Мое обращение и жизнь на св. Афонской горе
Однажды на Афоне я разговаривал с отцом Иеронимом о тех неожиданных внутренних переменах, которые я в себе ощущал по мере того, как вникал все больше и больше в учение Православной Церкви. Эти перемены и новые ощущения удивляли и радовали меня. Разговаривая так, я дошел до мысли, что было бы полезно поделиться когда-нибудь с другими этой историей моего «внутреннего перерождения». Отец Иероним согласился, но прибавил: «При жизни вашей печатать это не годится. Но оставить после себя рассказ о вашем обращении – это очень хорошо. Многие могут получить пользу, а вам уже тогда не может быть от этого никакого душевредительства». Потом он, весело и добродушно улыбаясь (что с ним случалось редко), прибавил: «Вот, скажут, однако, на Афоне какие иезуиты: доктора, да еще и литератора нынешнего обратили».
Это о действительной, автобиографической моей исповеди.
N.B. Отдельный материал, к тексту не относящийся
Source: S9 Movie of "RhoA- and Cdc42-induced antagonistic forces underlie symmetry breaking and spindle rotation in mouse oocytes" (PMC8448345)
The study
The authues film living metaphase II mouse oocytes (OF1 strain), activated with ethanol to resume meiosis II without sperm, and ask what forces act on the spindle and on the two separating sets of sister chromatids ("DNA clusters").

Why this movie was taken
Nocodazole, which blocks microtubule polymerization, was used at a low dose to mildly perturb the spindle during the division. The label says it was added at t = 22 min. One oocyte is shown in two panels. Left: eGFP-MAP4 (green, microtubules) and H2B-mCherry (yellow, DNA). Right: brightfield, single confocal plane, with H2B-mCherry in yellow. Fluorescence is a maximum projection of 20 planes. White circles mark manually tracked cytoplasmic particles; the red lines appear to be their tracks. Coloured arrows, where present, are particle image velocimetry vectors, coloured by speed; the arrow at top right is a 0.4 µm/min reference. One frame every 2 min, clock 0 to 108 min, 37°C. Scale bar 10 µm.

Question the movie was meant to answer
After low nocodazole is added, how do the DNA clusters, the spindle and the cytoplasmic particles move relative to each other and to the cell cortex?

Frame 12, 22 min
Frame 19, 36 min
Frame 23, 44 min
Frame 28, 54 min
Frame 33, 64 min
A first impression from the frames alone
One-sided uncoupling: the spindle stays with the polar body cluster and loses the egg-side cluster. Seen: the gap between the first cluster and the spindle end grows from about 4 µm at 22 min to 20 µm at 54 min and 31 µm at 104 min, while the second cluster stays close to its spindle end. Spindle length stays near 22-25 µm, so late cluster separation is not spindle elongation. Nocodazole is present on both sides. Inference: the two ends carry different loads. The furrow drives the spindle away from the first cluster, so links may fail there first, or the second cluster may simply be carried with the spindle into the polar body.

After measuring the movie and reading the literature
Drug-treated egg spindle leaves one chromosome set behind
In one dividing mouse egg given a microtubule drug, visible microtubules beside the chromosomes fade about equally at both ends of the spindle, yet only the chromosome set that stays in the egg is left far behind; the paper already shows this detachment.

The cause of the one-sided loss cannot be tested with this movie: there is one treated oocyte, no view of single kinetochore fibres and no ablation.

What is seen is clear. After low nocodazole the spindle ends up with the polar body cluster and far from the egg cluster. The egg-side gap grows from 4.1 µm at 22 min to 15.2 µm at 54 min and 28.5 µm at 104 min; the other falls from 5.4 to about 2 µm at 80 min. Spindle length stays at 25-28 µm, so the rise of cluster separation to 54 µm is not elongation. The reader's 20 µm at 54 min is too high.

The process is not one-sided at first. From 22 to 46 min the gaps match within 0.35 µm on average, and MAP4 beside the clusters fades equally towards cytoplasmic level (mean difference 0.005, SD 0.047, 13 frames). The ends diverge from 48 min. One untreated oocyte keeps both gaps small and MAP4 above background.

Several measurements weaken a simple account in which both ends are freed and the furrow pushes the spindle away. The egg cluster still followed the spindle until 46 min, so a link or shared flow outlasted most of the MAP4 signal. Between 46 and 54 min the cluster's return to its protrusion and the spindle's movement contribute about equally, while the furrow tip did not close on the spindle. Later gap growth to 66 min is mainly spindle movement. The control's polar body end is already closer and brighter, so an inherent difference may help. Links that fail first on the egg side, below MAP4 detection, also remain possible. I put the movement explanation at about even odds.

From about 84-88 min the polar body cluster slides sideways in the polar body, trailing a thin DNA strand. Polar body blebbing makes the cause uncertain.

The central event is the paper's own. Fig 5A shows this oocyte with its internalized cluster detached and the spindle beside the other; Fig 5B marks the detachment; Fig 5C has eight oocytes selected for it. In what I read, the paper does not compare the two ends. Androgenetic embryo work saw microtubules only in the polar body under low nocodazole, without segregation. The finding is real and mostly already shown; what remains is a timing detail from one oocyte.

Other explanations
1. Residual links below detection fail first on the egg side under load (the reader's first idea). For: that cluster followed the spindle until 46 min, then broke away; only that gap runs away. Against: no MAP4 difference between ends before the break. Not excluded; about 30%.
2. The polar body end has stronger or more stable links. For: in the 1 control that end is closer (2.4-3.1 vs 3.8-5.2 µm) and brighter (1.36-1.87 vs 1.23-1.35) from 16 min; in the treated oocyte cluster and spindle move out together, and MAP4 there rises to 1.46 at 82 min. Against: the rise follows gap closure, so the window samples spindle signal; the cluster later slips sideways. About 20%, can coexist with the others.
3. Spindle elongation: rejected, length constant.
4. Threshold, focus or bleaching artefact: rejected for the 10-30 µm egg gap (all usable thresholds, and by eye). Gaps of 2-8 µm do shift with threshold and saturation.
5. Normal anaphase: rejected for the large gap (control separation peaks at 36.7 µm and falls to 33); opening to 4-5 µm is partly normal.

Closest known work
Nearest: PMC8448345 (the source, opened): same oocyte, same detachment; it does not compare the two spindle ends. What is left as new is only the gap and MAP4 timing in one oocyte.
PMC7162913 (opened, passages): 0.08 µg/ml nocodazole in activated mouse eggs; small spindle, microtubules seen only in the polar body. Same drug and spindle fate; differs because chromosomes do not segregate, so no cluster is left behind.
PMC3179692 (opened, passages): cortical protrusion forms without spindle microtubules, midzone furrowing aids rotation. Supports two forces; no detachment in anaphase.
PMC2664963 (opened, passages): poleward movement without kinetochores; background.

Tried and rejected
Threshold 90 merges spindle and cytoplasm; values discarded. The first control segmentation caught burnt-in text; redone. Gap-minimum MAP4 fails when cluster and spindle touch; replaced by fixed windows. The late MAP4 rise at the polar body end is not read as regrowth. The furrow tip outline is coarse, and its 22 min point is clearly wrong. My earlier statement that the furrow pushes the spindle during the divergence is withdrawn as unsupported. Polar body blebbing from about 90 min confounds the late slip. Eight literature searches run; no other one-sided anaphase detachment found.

Но, с другой стороны, он же находил, что можно написать и роман в строго православном духе, в котором главный герой будет испытывать в существенных чертах те же самые духовные превращения, которые испытывал я. Роман такого рода он благословлял напечатать при жизни моей, потому что многое во внешних условиях жизни было бы изменено и не было бы ясно: я ли это или не я. Мысль эта пришла мне самому, а не ему, но он ее охотно одобрил, находя, что и эта форма, как весьма популярная и занимательная, может принести пользу, как своего рода проповедь.
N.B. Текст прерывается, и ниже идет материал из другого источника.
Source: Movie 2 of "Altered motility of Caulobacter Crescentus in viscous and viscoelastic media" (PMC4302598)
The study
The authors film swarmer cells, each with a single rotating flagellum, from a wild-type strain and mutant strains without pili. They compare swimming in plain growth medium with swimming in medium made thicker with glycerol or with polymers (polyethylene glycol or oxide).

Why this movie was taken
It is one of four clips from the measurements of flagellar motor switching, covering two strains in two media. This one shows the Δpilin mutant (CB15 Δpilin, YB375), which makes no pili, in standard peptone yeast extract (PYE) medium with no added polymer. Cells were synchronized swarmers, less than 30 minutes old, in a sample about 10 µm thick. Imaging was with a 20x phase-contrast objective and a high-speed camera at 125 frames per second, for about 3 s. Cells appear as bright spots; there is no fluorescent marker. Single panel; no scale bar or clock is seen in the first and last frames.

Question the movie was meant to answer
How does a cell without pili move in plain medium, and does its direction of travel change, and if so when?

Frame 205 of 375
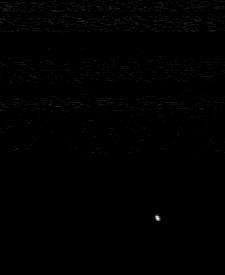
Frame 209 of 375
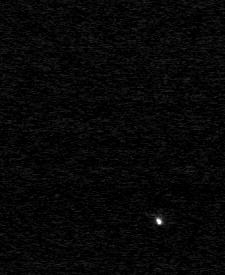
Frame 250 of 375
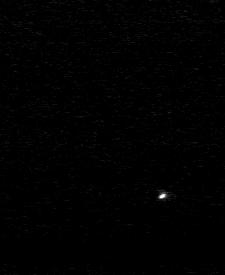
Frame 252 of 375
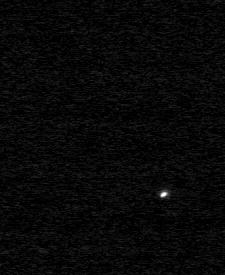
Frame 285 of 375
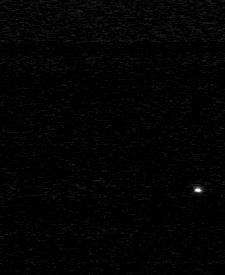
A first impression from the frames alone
The curved run is a bounded episode: it starts after the reversal and ends well before the next switch. Seen: after reversing, the cell first retraces a nearly straight path for about 0.07 s, then turns one way by about 120° over roughly 0.4 s (frames 229-277), then swims nearly straight until the switch at frame 297. Curving therefore does not simply accompany one motor sense, since both ends of this run are much straighter. Inference: something was engaged and then lost within the run, such as a close approach to the glass. Pulled swimming is a candidate for drawing the cell to a surface. A temporary bend of the hook or filament is another possibility.

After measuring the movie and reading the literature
Curving during one backward run stops before switching
In one backward run of one Caulobacter cell, the path turned through about 120 degrees in a third of a second and then ran straight for about a fifth of a second before the next switch; a brief close pass along the glass is a likely but untested cause.

No test of cause is possible here: none of these movies gives cell height, a deep chamber or a visible filament. What follows is one backward run of one cell.

The cell is a Caulobacter swarmer without pili in plain medium. It swims a long, nearly straight path, reverses at about frame 220 by ~175 degrees, and at frames 297-303 backs up briefly and leaves at a net turn of ~85 degrees. In this species a reversal starts pulled, backward swimming and a flick ends it, so frames 221-297 are one backward run.

The first reader described it well. Heading stays near 250 degrees for about nine frames, turns one way by about 120 degrees, then stays within 10-19 degrees for the last 20. A fit allowing for swimming wobble puts the arc at frames 229-272, about 350 degrees per second, and rejects constant curvature (chi2 125 versus 21). The end of the arc carries almost all of that. The straight start adds about 6 and is shorter than the wobble, so it is marginal.

Other cells limit the claim. In wild-type in the same medium, three arcs fall in two runs judged forward, and its backward run is straight. So the arc appears in 1 of 2 backward runs in plain medium. In the polymer movie of this strain, 0 of 4 usable runs after a reversal repeat it, though those cells are slow. This supports the reader's point that curving does not simply accompany one motor sense.

The arcs have opposite hands: clockwise on screen in the backward run (1 of 1), counter-clockwise in the wild-type forward runs (3 of 3). That pairing is reported for Caulobacter rosettes near a bottom surface, and the chamber is only about 10 um thick. I therefore prefer a brief close pass along the glass, at about 55%. Against it: speed was not lower in the arc (58 versus 48 um/s after), brightness showed no clear change, and this cell's own forward runs drift slightly clockwise. A temporary hook or filament bend remains open. Nothing shows that pulling drew the cell to the surface.

The paper plots this track in Figure 6 but in what I read discusses only switch positions and intervals. The nearest paper opened segments P. aeruginosa tracks near glass into linear and curved sections; stronger curving of backward segments near surfaces is stated for V. cholerae. What is left is the timing of one arc within one run, so I score it low.

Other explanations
1) Temporary hook or filament bend, or off-axis pulling: about 20%. For: confined to one run, and absent from most other backward runs. Against: wild-type arcs occur in forward runs with the opposite hand, as wall steering predicts; filament not visible, so untested. 2) Rotational diffusion or wobble alone: about 12%. For: short forward windows reach high rates, and the apparent straight start may be wobble. Against: 121 deg of sustained one-way turning, with no comparable 49-frame excursion in this cell's forward runs (max 137 deg/s). 3) Projection of a tilted 3D arc: about 8%. Against: a ~20 um circle in a ~10 um gap can tilt only modestly, too little to bring apparent curvature near zero. 4) Constant curvature throughout: rejected (chi2 125 versus 27). 5) Tracking or compression artefact: about 2%; seen by eye and by two trackers. Remainder: other causes.

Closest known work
Nearest opened: PMC5155295 (passages), singly flagellated P. aeruginosa near glass, tracks segmented into linear, CW and CCW curved sections and pauses, with and without pili. Same: bounded curved episodes near glass. Differs: species, and not keyed to time since reversal. PMC7568532 (opened): Caulobacter; same reverse and flick rule; near-surface circulation clockwise for a CCW motor, counter-clockwise for CW, measured on rosettes rather than single cells. PMC8478464 (opened): V. cholerae; backward segments typically curve more near surfaces than forward ones, citing Kudo 2005 and Morse 2016. PMC7834020 (opened): H. pylori circles in opposite hands as pusher and puller near glass. Not readable: PMC4939472, PMC1367047. From memory only: Li, Tam and Tang 2008, Caulobacter near glass, where Brownian changes in height and tilt alter path curvature. What is left as new: only the timing of one arc's end within one Caulobacter backward run.

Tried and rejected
Constant curvature over the run: rejected. Brightness and area as height proxy: uninformative, saturated. Slower swimming in the arc as a sign of wall drag: not seen. Curving exclusive to backward runs: rejected by the wild-type cell. Delayed start as a secure feature: downgraded to marginal. Repeat in delta-pilin PEG: re-tracked at a lower threshold after the first tracker kept one short track; 0 of 4 runs. A first version of that script returned no output.

Эти беседы мои с великим Афонским старцем происходили в 72 или в 71 году. С тех пор в течение восемнадцати лет я постоянно думал об этом художественно-православном труде, восхищался теми богатыми сюжетами, которые создавало мое воображение, надеялся на большой успех и (не скрою) даже выгоды. Радостно мечтал о том, как могут повториться у других людей те самые глубочайшие чувства, которые волновали меня, и какая будет от этого им польза и духовная, и национальная, и эстетическая. Все это я думал в течение 18 лет; думал часто; думал страстно даже иногда; думал, не сделал. Я ли сам виноват, обстоятельства ли (по воле Божией) помешали, не знаю. Искушение ли это было или «смотрение Господне», не могу решить. Мне приятнее, конечно, думать, что это было «смотрение», двояко приятнее: во-первых, потому что это меня несколько оправдывает в моих собственных глазах («Богу не угодно было»; «обстоятельства, видимо, помешали»); приятно думать, что хоть в этом не согрешил перед Богом и перед людьми. И еще приятно не по эгоистическому только чувству, но и по той «любви» к людям, о которой я никогда не проповедовал пером, предоставляя это стольким другим, но искренним и горячим движениям которой я, кажется, никогда не был чужд. Близкие мои знают это.
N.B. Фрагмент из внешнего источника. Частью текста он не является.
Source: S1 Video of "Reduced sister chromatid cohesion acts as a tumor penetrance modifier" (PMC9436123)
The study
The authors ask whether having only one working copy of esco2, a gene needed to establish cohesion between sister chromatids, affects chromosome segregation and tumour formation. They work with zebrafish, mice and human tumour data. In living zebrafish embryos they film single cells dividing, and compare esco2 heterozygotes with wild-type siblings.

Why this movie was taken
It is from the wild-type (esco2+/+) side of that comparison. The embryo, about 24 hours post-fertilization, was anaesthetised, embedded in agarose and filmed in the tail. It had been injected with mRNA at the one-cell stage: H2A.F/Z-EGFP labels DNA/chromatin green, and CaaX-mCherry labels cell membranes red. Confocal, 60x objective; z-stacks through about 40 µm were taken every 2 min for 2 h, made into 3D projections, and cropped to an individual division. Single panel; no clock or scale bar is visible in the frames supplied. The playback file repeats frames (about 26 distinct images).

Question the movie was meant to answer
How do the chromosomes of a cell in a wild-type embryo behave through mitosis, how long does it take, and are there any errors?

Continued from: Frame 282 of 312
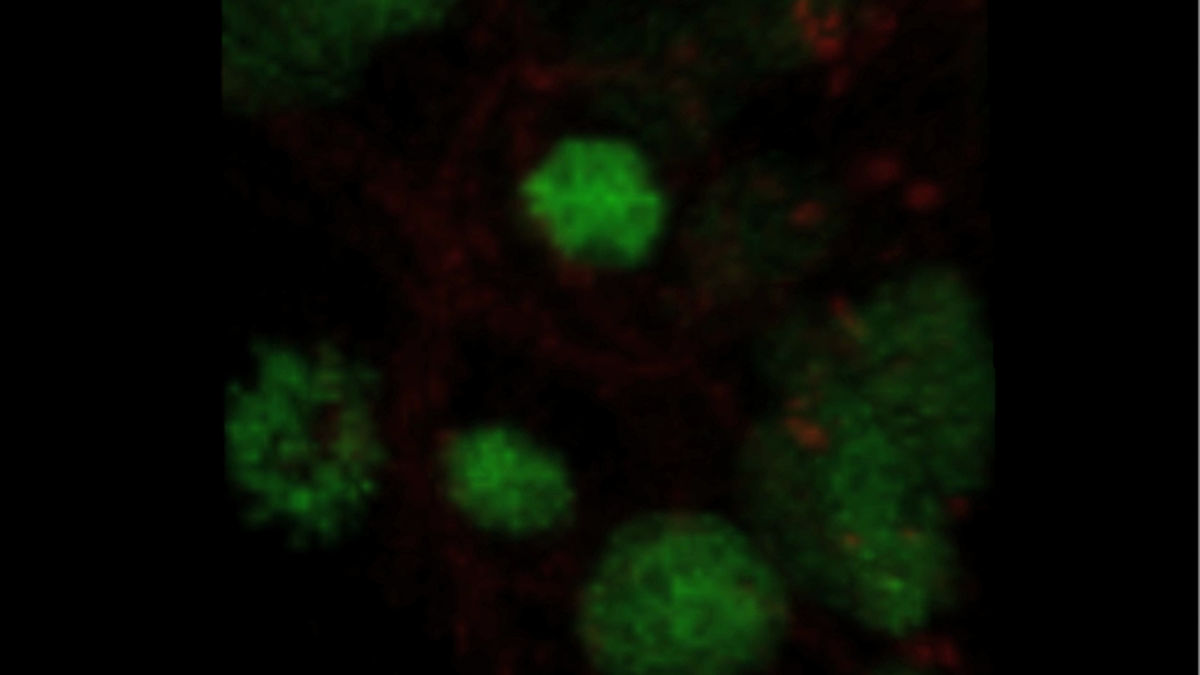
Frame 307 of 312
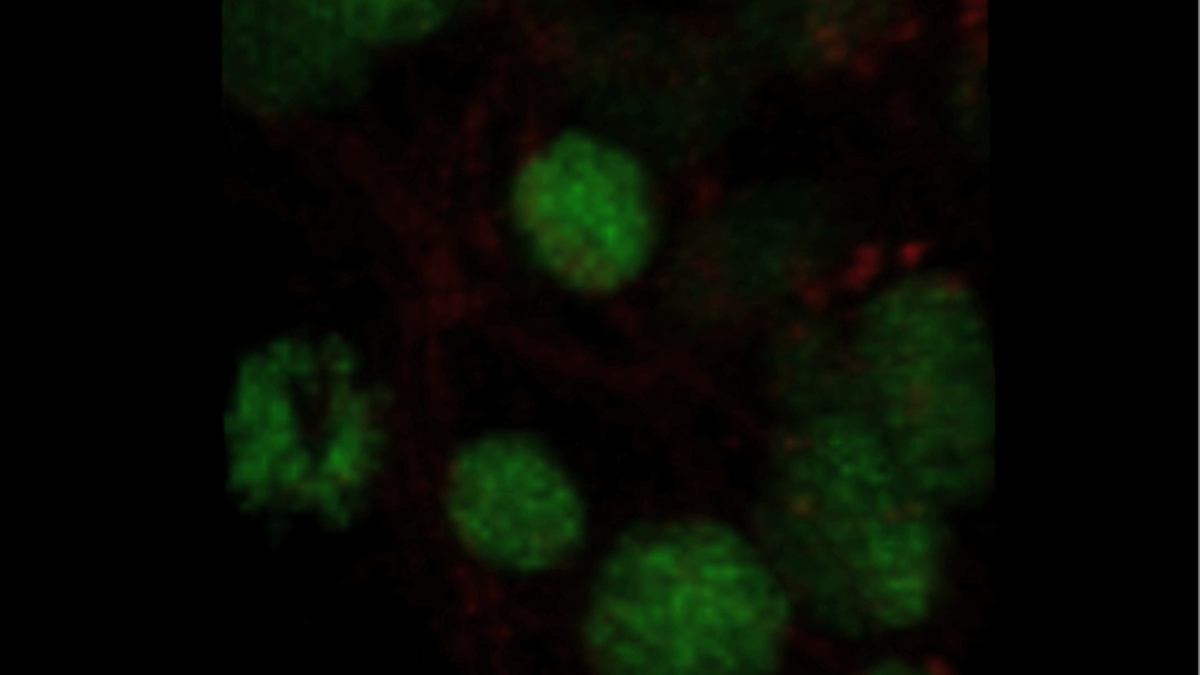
The two daughter cells are rebuilding interphase nuclei, about 38 to 40 minutes after the mother's envelope probably opened. Over roughly 4 minutes both chromatin masses swell and round up with smoother edges, while H2A.F/Z-EGFP dims and becomes finely mottled, so the same histones now fill more volume. Condensin release and protein import through re-formed nuclear envelopes probably drive this decondensation. The daughter nearer the oval neighbour expands most, by about 30% in projected area against about 13% for its sister, which narrows the size difference noted earlier. It remains the smaller and dimmer of the two, so depth or tilt is the likelier reason but equal segregation is not proved by brightness. Membrane still separates the daughters, and no micronucleus or bridge is visible, so this wild-type division ends without a detectable error despite its late-congressing piece.

The oval neighbour has probably moved from prophase into prometaphase. Its strands sharpen, then gather into a ragged ring around a long chromatin-free gap. In other vertebrate cells, chromosomes ring the nascent spindle this way, but without labelled microtubules or envelope, late prophase remains possible.

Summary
A dividing cell keeps its replicated sister chromatids joined by cohesin until every kinetochore pair is attached to opposite poles; separase then cuts the cohesin. Assuming each distinct image is 2 minutes, the movie covers about 48 minutes. The central cell condensed its chromatin by about 6 to 8 minutes, and its nuclear envelope probably broke down at about 8 to 10 minutes. Its chromosomes gathered into a rosette-like array, then moved to the cell's middle as a ragged bar with one outlying piece, then formed a single compact mass that turned within the rounded cell. Sisters parted abruptly at about 34 to 36 minutes, 26 to 28 minutes after envelope breakdown, and the two sets moved apart as similar bars, at first with dim trailing chromatin between them that had cleared 2 minutes later. A furrow formed within about 4 minutes of anaphase, and both daughters had smooth, decondensing nuclei by the end. Cohesin, microtubules and the checkpoint are unlabelled, so their roles are inferred from other work. The oval neighbour entered mitosis near the end.

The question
The movie answers clearly for this one cell and only partly for wild-type embryos. The chromosomes congressed (frames 88 to 191), stayed together until anaphase (229), separated into two sets (244) and formed two nuclei (307). From probable envelope breakdown to anaphase took about 26 to 28 minutes, and to re-forming nuclei about 38 to 40, each uncertain by a few minutes because of the sampling interval and unlabelled envelope. That is slow: an earlier zebrafish study with the same type of labels and stage gave a wild-type average of 21 minutes from envelope breakdown to re-formation, with all 11 scored wild-type divisions normal (PMC4527282). This cell should therefore not be taken as the standard for timing. One piece lay off the plate at frame 150 but was not seen again; no lagging chromosome or bridge lasted beyond early anaphase, and no micronucleus was visible. A brief or dim error could be missed. One division cannot give an error rate or show what losing an esco2 copy does.

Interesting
1. The chromosome array turned by about 45 to 50 degrees in projection shortly before anaphase (frames 191 to 216). This may be cortical dynein orienting the spindle to set where the daughters lie in the tissue. Chromatin also rotates during the long arrest of esco2-null cells (PMC4527282), so turning alone would not mark a cohesion defect. I am fairly sure it turned, but unsure of the cause or purpose. Label microtubules and centrosomes, track the axis in 3D, and disturb LGN/NuMA or dynein.

2. A piece of chromatin holding roughly 2 to 3% of the array's signal, about one or two chromosomes, lay off the plate at frame 150 and was gone at the next time point. It may be a late-congressing chromosome, suggesting that brief misalignment belongs to normal division and could help explain this cell's long wait; overlap or a hidden arm is possible. Confidence is moderate. Film faster with labelled kinetochores, and count such pieces in many wild-type cells.

3. The oval neighbour began condensing after the central cell's anaphase and ended as a ragged ring with a clear centre (307). The ring could be chromosomes around a nascent spindle; the timing may be coincidence. Confidence is moderate for the ring and low for linked timing. Label the spindle and envelope, and compare neighbours' mitotic timing with chance using FUCCI reporters.

В чем же любовь? Хочется, чтоб и многие другие образованные люди уверовали, читая о том, как я из эстетика-пантеиста, весьма вдобавок развращенного, сладострастного донельзя, до утонченности, стал верующим христианином, и какую я, грешный, пережил после этого долголетнюю и жесточайшую борьбу, пока Господь не успокоил мою душу и не охладил мою истинно сатанинскую когда-то фантазию.
И победа духовного (мистического) рассуждения и чувства над рассуждением рациональным, к которому приучили меня и дух века, и в особенности медицинское воспитание, и мое пристрастие смолоду к естественным наукам, эта победа тоже стоит внимания.